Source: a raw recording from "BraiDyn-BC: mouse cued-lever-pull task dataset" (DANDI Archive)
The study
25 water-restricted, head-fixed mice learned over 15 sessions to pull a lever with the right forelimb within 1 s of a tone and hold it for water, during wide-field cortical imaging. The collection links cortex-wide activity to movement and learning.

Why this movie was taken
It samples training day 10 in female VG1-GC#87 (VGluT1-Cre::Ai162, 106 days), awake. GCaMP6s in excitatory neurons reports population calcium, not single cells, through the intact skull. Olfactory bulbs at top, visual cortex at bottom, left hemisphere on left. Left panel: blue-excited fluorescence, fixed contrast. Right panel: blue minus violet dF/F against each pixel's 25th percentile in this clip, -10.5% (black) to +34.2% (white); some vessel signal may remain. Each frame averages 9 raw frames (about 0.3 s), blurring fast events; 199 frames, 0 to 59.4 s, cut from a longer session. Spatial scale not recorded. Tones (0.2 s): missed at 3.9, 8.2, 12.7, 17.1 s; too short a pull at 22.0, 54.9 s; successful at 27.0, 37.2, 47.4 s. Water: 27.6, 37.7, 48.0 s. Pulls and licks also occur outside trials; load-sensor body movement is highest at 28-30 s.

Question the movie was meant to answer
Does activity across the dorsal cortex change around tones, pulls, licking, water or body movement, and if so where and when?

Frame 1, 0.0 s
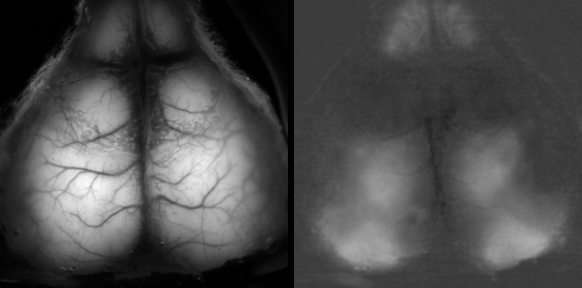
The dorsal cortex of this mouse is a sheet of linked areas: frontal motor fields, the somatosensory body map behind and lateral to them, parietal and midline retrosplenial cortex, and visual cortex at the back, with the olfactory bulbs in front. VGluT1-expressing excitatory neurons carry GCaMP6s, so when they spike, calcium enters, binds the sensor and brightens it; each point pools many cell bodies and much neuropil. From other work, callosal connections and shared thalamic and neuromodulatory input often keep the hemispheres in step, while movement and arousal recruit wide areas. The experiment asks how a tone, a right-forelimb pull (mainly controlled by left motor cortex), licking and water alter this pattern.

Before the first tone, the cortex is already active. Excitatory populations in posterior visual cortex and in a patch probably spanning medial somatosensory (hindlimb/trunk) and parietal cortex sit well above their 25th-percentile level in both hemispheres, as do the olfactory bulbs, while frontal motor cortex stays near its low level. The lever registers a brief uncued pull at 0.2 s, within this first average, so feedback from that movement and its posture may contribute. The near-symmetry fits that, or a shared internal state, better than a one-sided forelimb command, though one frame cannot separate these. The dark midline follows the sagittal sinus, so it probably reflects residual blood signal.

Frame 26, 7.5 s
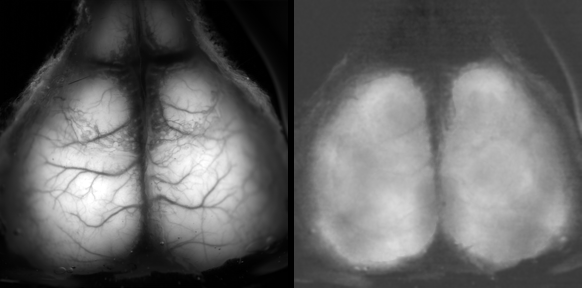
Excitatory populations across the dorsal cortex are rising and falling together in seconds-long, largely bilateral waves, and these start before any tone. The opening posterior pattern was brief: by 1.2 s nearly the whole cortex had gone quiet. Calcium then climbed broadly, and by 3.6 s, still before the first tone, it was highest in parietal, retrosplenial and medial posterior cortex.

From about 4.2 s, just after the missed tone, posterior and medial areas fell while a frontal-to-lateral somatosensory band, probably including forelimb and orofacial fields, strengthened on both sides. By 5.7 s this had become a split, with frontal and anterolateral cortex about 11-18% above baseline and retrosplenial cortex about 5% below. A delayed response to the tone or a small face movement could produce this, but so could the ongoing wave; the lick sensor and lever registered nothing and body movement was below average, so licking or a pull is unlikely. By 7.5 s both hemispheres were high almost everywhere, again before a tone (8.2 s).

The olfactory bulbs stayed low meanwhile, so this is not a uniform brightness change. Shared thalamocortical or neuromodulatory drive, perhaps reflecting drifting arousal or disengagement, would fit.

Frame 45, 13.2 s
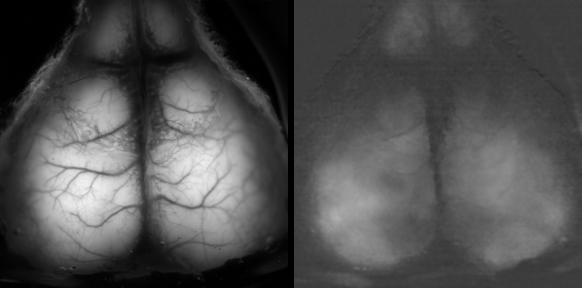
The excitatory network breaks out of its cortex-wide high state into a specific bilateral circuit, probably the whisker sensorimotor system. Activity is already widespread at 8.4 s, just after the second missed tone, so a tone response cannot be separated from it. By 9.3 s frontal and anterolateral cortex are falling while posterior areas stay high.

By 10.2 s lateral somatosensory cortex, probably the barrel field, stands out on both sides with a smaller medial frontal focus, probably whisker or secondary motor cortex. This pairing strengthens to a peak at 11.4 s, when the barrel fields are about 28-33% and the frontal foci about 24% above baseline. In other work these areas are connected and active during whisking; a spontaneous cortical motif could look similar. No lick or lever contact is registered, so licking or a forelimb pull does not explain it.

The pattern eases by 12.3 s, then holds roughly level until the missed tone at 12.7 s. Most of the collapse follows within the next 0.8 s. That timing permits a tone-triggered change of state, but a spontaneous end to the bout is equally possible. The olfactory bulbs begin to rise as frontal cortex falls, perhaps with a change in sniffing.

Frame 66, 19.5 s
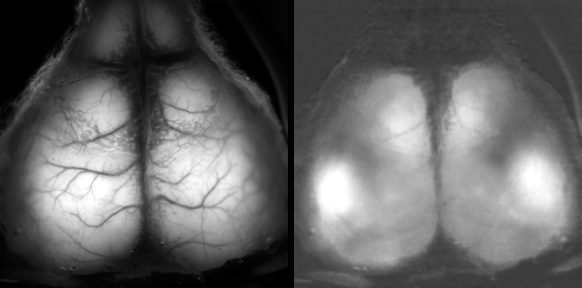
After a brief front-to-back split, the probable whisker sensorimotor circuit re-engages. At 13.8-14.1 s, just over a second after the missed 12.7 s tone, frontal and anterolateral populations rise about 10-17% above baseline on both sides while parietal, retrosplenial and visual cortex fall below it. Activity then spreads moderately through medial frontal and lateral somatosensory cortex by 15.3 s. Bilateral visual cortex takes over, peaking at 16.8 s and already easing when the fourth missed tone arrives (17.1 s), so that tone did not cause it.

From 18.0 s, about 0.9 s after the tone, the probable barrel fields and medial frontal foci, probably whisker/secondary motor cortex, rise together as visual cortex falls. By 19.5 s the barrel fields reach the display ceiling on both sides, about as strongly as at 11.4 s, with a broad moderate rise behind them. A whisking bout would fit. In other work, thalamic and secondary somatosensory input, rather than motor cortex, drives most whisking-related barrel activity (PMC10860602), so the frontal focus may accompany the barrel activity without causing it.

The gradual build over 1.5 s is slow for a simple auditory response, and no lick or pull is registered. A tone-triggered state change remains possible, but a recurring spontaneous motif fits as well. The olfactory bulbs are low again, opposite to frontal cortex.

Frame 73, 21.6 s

# Activity:
Would you show each line of the material above that contains the string "secondary"?

# Reply to the task:
By 10.2 s lateral somatosensory cortex, probably the barrel field, stands out on both sides with a smaller medial frontal focus, probably whisker or secondary motor cortex. This pairing strengthens to a peak at 11.4 s, when the barrel fields are about 28-33% and the frontal foci about 24% above baseline. In other work these areas are connected and active during whisking; a spontaneous cortical motif could look similar. No lick or lever contact is registered, so licking or a forelimb pull does not explain it.
From 18.0 s, about 0.9 s after the tone, the probable barrel fields and medial frontal foci, probably whisker/secondary motor cortex, rise together as visual cortex falls. By 19.5 s the barrel fields reach the display ceiling on both sides, about as strongly as at 11.4 s, with a broad moderate rise behind them. A whisking bout would fit. In other work, thalamic and secondary somatosensory input, rather than motor cortex, drives most whisking-related barrel activity (PMC10860602), so the frontal focus may accompany the barrel activity without causing it.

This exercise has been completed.